### Records from a collection:

######

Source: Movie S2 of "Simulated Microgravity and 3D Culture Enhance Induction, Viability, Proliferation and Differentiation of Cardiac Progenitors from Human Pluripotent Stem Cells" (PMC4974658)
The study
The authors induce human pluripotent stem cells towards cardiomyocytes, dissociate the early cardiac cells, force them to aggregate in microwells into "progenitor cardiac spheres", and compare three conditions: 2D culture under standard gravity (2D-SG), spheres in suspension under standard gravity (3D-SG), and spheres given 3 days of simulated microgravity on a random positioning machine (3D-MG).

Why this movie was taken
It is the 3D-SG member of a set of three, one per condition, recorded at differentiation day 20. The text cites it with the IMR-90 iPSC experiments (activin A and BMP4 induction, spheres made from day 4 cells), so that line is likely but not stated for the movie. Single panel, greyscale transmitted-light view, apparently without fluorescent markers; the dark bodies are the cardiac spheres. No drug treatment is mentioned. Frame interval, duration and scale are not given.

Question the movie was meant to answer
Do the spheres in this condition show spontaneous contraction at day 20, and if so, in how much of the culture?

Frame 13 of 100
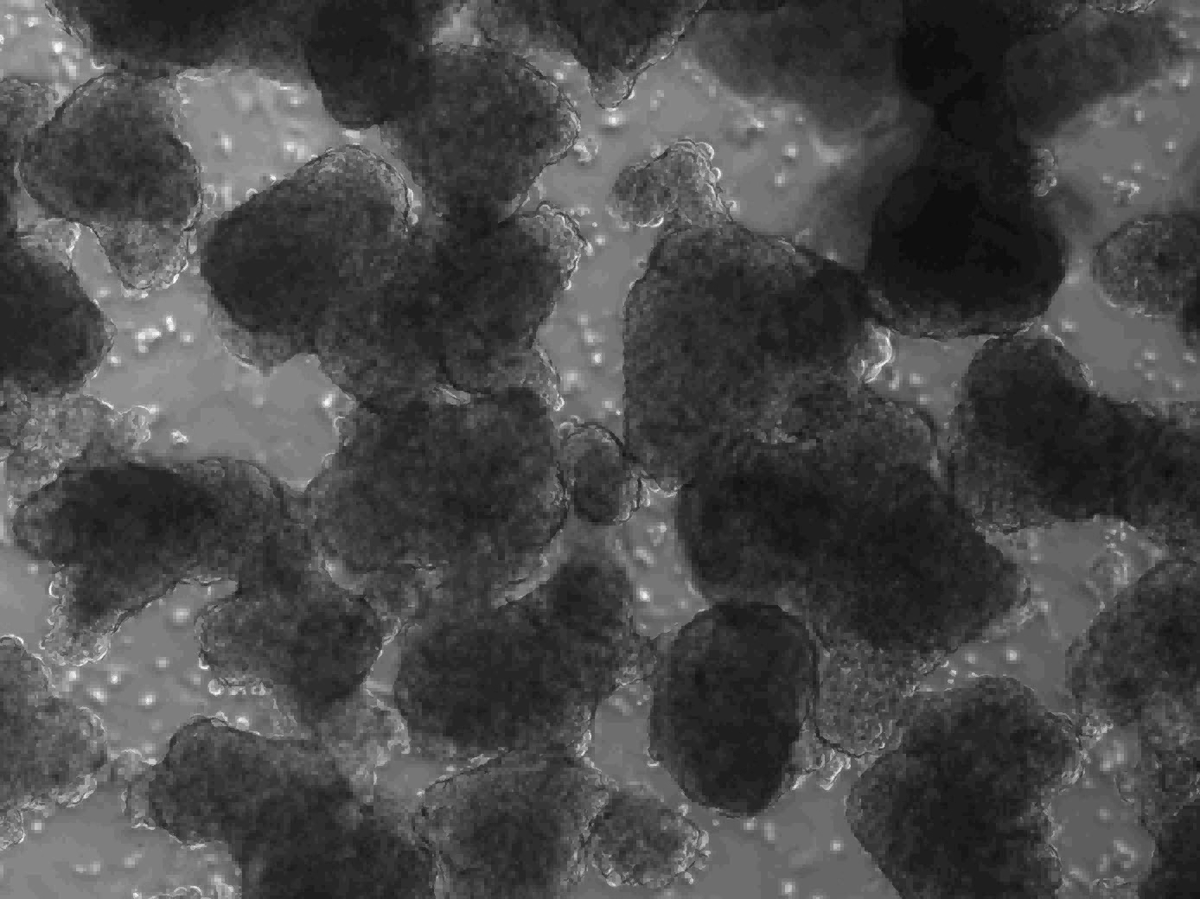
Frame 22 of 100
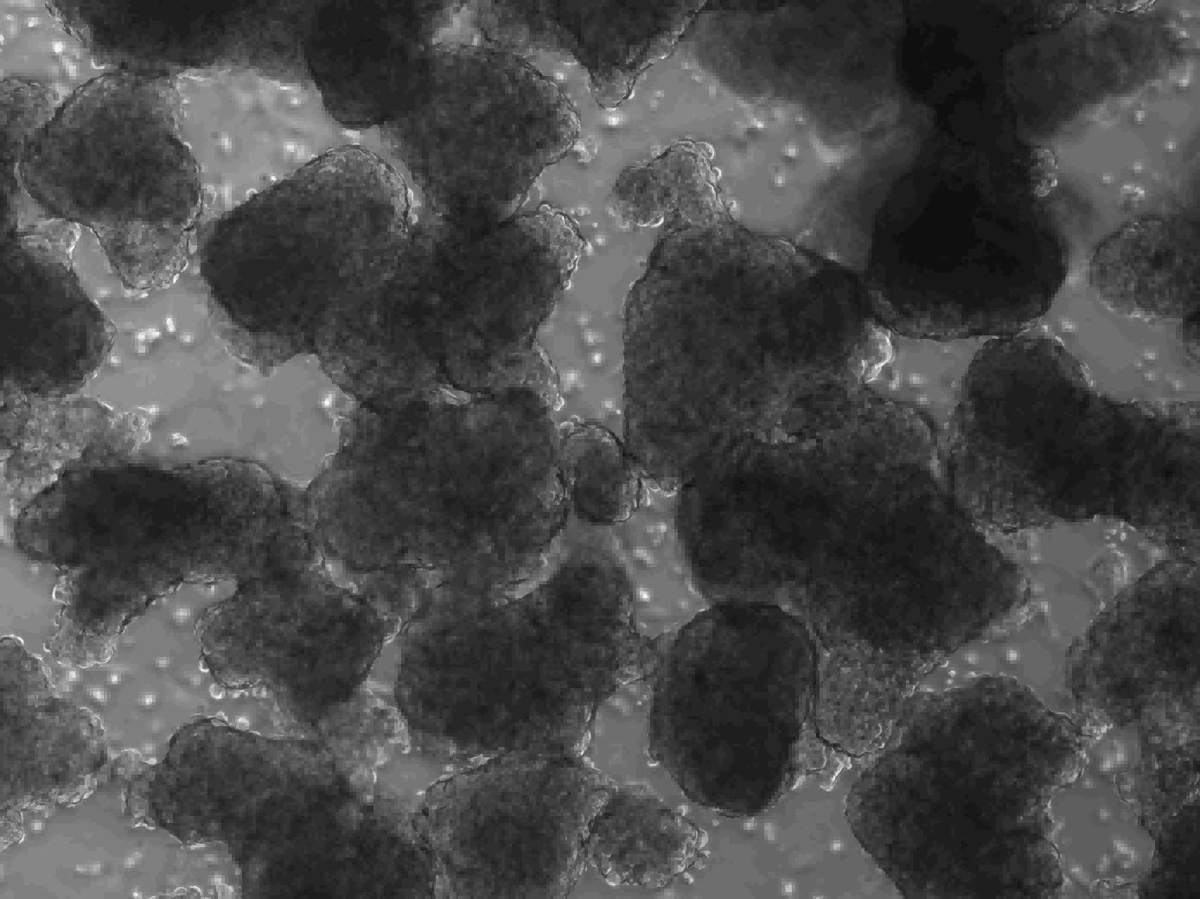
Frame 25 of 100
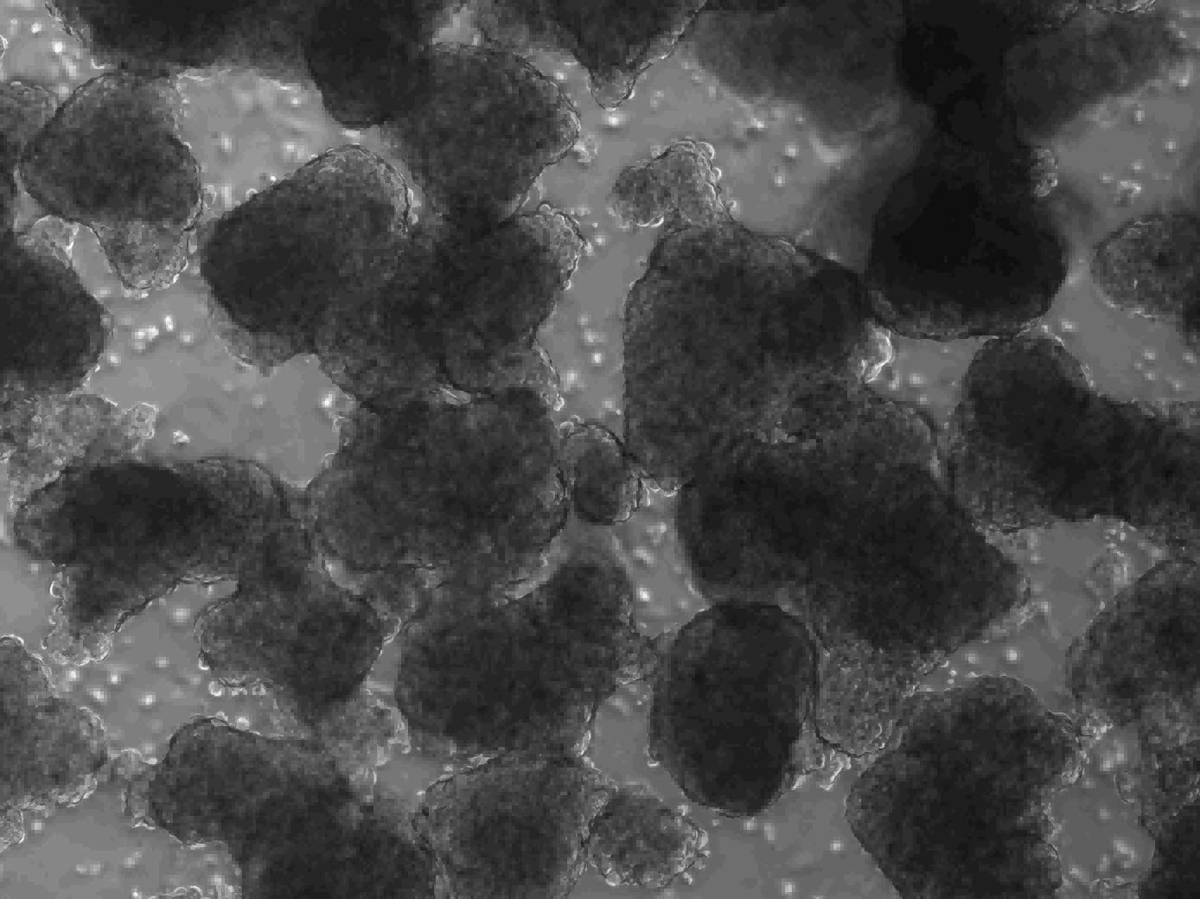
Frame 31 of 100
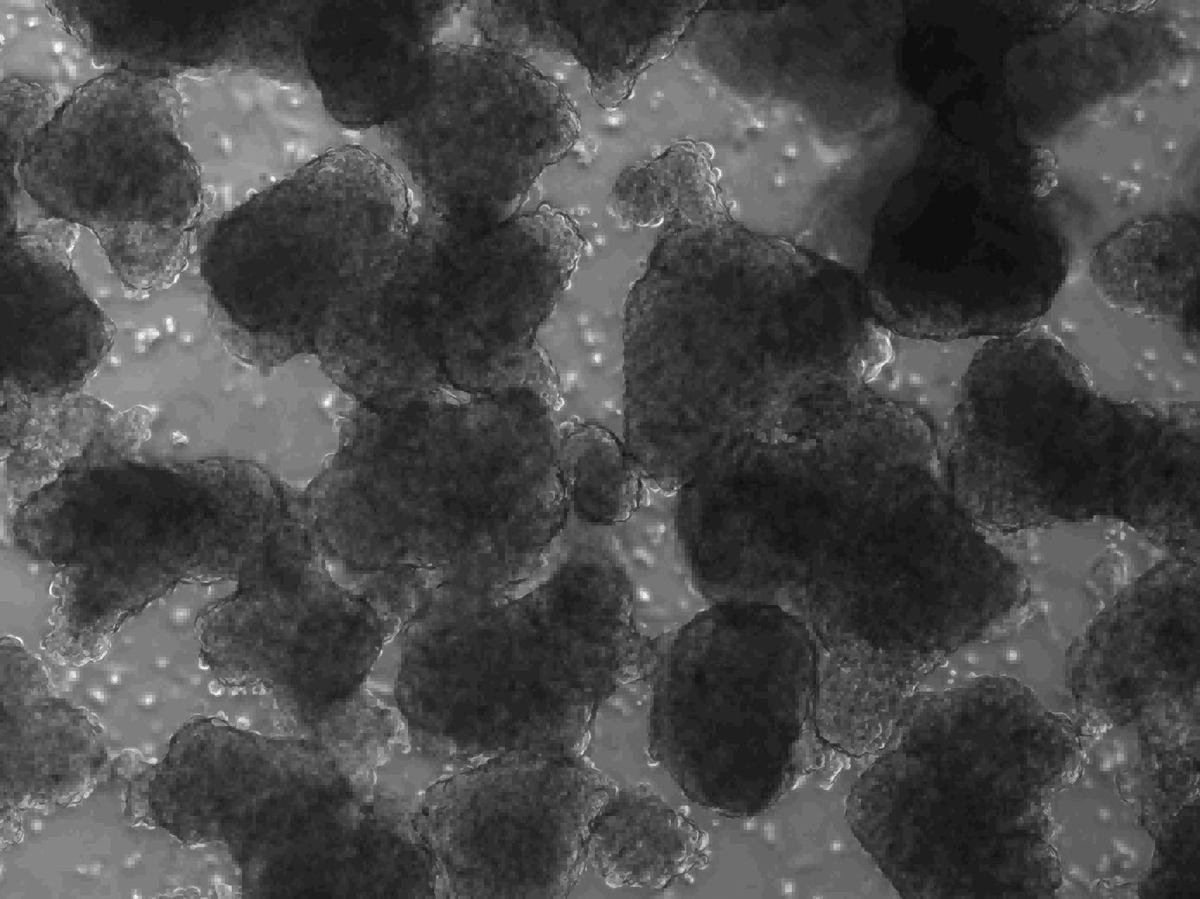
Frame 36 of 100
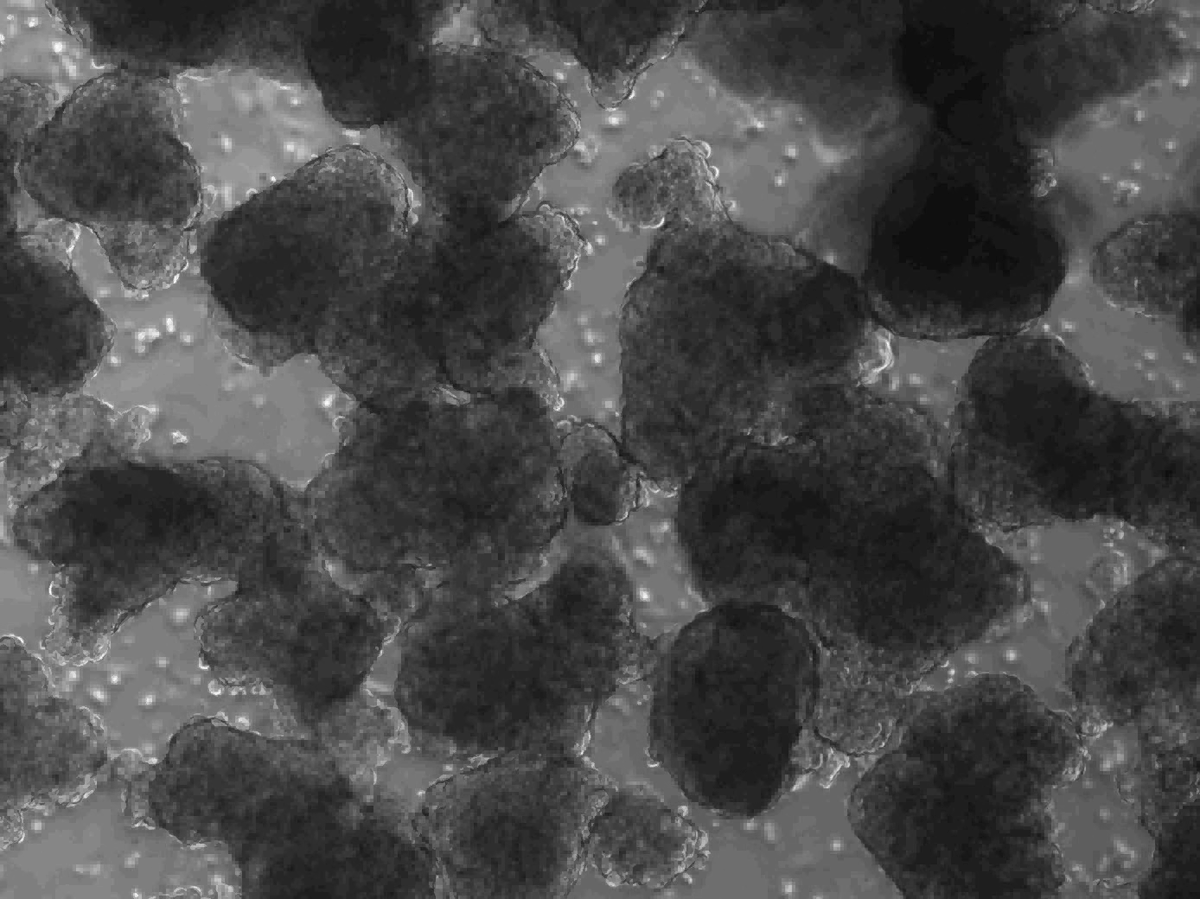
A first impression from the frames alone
The whole lobed mass beats only in the cycles when the central tissue beats; its lower lobe beats in every cycle. Seen: the lower lobe moves at about frames 16, 41, 64 and 88, at intervals of 23 to 25 frames. The central masses beat at about 37 and 60, and the upper part of the lobed mass follows at about 40 and 63. Near 16 and 88 the central masses give no full beat, and only the lower lobe bulges. The recording therefore contains two cycles with central activity and two without, and the upper-lobe twitch appears only in the first kind. Inference: this weakens the explanation of two unrelated pacemakers with similar periods. It fits either a central beat that recruits the upper lobes electrically or by stretch through the wedged sphere, or a common hidden driver. The lower lobe would keep its own clock and fail to excite the tissue joined to it, which resembles one-way or blocked conduction at a junction. Two cycles of each kind are few.

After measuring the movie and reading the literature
One heart sphere beats while its neighbours skip
In one cluster of touching lab-grown heart spheres, one sphere contracts four times at a near-steady rhythm while the spheres it leans on contract only twice, both times a few frames after a neighbouring mass beats, but two shared beats cannot show that one triggers the other.

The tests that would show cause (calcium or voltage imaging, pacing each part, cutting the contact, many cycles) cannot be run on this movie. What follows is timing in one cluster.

######

### PROBLEM STATEMENT:
Copy each line of the records above exactly as written. Do not carry over any picture.

### SOLUTION:
Source: Movie S2 of "Simulated Microgravity and 3D Culture Enhance Induction, Viability, Proliferation and Differentiation of Cardiac Progenitors from Human Pluripotent Stem Cells" (PMC4974658)
The study
The authors induce human pluripotent stem cells towards cardiomyocytes, dissociate the early cardiac cells, force them to aggregate in microwells into "progenitor cardiac spheres", and compare three conditions: 2D culture under standard gravity (2D-SG), spheres in suspension under standard gravity (3D-SG), and spheres given 3 days of simulated microgravity on a random positioning machine (3D-MG).

Why this movie was taken
It is the 3D-SG member of a set of three, one per condition, recorded at differentiation day 20. The text cites it with the IMR-90 iPSC experiments (activin A and BMP4 induction, spheres made from day 4 cells), so that line is likely but not stated for the movie. Single panel, greyscale transmitted-light view, apparently without fluorescent markers; the dark bodies are the cardiac spheres. No drug treatment is mentioned. Frame interval, duration and scale are not given.

Question the movie was meant to answer
Do the spheres in this condition show spontaneous contraction at day 20, and if so, in how much of the culture?

Frame 13 of 100
Frame 22 of 100
Frame 25 of 100
Frame 31 of 100
Frame 36 of 100
A first impression from the frames alone
The whole lobed mass beats only in the cycles when the central tissue beats; its lower lobe beats in every cycle. Seen: the lower lobe moves at about frames 16, 41, 64 and 88, at intervals of 23 to 25 frames. The central masses beat at about 37 and 60, and the upper part of the lobed mass follows at about 40 and 63. Near 16 and 88 the central masses give no full beat, and only the lower lobe bulges. The recording therefore contains two cycles with central activity and two without, and the upper-lobe twitch appears only in the first kind. Inference: this weakens the explanation of two unrelated pacemakers with similar periods. It fits either a central beat that recruits the upper lobes electrically or by stretch through the wedged sphere, or a common hidden driver. The lower lobe would keep its own clock and fail to excite the tissue joined to it, which resembles one-way or blocked conduction at a junction. Two cycles of each kind are few.

After measuring the movie and reading the literature
One heart sphere beats while its neighbours skip
In one cluster of touching lab-grown heart spheres, one sphere contracts four times at a near-steady rhythm while the spheres it leans on contract only twice, both times a few frames after a neighbouring mass beats, but two shared beats cannot show that one triggers the other.

The tests that would show cause (calcium or voltage imaging, pacing each part, cutting the contact, many cycles) cannot be run on this movie. What follows is timing in one cluster.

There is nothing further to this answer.